Task inputs ▸
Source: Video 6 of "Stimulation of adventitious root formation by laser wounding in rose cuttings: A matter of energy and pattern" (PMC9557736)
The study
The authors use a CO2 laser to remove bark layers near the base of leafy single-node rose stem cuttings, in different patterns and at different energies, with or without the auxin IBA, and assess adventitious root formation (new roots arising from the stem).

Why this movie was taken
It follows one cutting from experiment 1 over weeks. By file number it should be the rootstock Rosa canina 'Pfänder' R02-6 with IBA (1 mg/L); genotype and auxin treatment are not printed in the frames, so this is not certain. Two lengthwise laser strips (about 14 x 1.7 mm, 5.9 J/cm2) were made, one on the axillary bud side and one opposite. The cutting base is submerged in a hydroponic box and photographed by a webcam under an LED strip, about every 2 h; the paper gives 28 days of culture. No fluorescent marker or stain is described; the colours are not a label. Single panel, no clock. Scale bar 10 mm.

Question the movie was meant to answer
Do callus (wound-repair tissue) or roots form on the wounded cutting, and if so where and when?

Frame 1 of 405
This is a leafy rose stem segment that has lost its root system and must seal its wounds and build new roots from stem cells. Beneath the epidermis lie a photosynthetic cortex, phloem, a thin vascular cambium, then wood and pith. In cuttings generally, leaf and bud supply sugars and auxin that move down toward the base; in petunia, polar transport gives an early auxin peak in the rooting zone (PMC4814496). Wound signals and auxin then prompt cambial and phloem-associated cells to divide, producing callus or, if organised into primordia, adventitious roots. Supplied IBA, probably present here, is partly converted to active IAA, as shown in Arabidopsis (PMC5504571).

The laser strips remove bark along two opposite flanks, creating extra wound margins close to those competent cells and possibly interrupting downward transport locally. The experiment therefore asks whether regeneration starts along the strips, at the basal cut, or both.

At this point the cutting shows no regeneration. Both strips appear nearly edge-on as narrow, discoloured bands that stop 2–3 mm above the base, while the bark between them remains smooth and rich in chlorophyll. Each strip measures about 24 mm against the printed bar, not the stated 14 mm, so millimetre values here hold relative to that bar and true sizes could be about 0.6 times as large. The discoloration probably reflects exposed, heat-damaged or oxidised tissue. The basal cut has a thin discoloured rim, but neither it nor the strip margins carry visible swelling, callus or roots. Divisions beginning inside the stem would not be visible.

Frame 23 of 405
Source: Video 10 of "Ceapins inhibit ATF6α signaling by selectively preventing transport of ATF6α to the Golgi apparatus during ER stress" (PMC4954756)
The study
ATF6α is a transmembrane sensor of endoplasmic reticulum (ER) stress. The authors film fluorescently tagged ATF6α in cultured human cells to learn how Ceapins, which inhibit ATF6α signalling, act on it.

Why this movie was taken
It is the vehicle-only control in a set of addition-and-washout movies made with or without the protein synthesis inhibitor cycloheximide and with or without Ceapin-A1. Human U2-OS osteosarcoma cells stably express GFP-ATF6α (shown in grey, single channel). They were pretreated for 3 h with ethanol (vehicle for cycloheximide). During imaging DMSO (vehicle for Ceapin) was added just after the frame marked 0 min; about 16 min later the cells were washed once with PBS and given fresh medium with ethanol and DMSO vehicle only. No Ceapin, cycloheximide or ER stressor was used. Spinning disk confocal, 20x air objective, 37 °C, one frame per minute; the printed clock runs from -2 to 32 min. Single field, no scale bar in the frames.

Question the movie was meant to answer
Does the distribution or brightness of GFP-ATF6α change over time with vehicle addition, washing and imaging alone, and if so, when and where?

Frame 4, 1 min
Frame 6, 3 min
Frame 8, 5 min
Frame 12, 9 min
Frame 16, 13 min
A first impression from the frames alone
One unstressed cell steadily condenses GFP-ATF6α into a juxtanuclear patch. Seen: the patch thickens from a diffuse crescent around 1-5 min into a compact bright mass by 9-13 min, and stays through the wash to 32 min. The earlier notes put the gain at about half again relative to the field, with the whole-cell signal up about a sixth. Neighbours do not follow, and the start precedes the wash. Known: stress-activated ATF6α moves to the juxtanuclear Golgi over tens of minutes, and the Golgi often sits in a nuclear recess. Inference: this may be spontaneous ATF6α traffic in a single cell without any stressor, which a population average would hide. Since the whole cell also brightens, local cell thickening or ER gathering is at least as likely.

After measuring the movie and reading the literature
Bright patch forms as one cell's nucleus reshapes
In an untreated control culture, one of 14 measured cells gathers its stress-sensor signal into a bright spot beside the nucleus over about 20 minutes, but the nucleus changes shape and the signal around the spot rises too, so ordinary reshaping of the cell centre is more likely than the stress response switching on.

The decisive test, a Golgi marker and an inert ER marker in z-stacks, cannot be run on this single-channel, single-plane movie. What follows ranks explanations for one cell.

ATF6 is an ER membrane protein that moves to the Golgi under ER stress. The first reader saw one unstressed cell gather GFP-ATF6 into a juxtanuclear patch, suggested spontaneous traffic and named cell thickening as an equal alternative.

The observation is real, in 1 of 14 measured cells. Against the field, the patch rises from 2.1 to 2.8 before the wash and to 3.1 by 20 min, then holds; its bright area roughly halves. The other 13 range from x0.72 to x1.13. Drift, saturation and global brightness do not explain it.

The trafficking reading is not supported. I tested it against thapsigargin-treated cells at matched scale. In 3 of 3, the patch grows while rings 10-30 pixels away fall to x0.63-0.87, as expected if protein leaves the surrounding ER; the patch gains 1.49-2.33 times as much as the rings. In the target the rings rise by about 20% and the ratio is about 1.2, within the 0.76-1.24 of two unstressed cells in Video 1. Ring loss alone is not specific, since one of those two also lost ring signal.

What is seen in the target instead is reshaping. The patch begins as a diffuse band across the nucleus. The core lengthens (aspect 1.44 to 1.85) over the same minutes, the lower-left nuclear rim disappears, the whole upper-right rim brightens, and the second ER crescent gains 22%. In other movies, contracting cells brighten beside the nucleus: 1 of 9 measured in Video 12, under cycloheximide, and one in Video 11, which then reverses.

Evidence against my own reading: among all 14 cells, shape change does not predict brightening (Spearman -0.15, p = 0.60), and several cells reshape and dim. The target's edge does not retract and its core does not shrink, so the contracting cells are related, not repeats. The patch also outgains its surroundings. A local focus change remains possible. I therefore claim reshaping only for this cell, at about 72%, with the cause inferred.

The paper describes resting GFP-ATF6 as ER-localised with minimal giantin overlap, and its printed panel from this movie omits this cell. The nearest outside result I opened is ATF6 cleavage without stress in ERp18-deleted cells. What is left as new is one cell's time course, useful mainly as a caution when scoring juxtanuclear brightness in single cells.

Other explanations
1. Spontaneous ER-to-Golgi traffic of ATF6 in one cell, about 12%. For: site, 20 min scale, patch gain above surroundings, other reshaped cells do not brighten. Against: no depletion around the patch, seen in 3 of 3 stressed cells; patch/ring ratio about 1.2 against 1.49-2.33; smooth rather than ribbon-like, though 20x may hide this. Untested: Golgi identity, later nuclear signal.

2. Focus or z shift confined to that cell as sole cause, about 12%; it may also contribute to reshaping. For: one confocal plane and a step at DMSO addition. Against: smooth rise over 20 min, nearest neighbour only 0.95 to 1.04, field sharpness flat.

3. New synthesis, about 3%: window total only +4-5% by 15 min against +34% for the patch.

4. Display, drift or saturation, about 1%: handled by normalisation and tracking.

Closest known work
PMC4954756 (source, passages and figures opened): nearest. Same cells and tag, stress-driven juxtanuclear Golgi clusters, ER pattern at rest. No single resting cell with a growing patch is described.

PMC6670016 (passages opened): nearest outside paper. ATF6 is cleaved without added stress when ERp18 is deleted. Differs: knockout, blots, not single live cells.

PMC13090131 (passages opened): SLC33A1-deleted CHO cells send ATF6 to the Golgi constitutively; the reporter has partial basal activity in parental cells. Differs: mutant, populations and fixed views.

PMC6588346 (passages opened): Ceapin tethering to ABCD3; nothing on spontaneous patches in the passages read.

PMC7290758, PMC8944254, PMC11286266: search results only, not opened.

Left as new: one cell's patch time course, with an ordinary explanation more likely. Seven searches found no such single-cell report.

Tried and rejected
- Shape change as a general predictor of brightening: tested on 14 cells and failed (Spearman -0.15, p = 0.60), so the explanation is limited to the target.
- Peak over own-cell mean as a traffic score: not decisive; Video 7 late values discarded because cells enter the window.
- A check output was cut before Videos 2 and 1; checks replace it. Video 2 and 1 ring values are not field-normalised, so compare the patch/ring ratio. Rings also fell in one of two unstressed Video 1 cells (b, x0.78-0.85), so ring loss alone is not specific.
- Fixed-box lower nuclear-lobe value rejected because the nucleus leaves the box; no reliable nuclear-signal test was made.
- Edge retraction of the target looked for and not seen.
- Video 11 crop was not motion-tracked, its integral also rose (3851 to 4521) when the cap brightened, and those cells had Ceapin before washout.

Task ▸
Out of the material above, gather each line where "vehicle" appears.

Response box ▸
It is the vehicle-only control in a set of addition-and-washout movies made with or without the protein synthesis inhibitor cycloheximide and with or without Ceapin-A1. Human U2-OS osteosarcoma cells stably express GFP-ATF6α (shown in grey, single channel). They were pretreated for 3 h with ethanol (vehicle for cycloheximide). During imaging DMSO (vehicle for Ceapin) was added just after the frame marked 0 min; about 16 min later the cells were washed once with PBS and given fresh medium with ethanol and DMSO vehicle only. No Ceapin, cycloheximide or ER stressor was used. Spinning disk confocal, 20x air objective, 37 °C, one frame per minute; the printed clock runs from -2 to 32 min. Single field, no scale bar in the frames.
Does the distribution or brightness of GFP-ATF6α change over time with vehicle addition, washing and imaging alone, and if so, when and where?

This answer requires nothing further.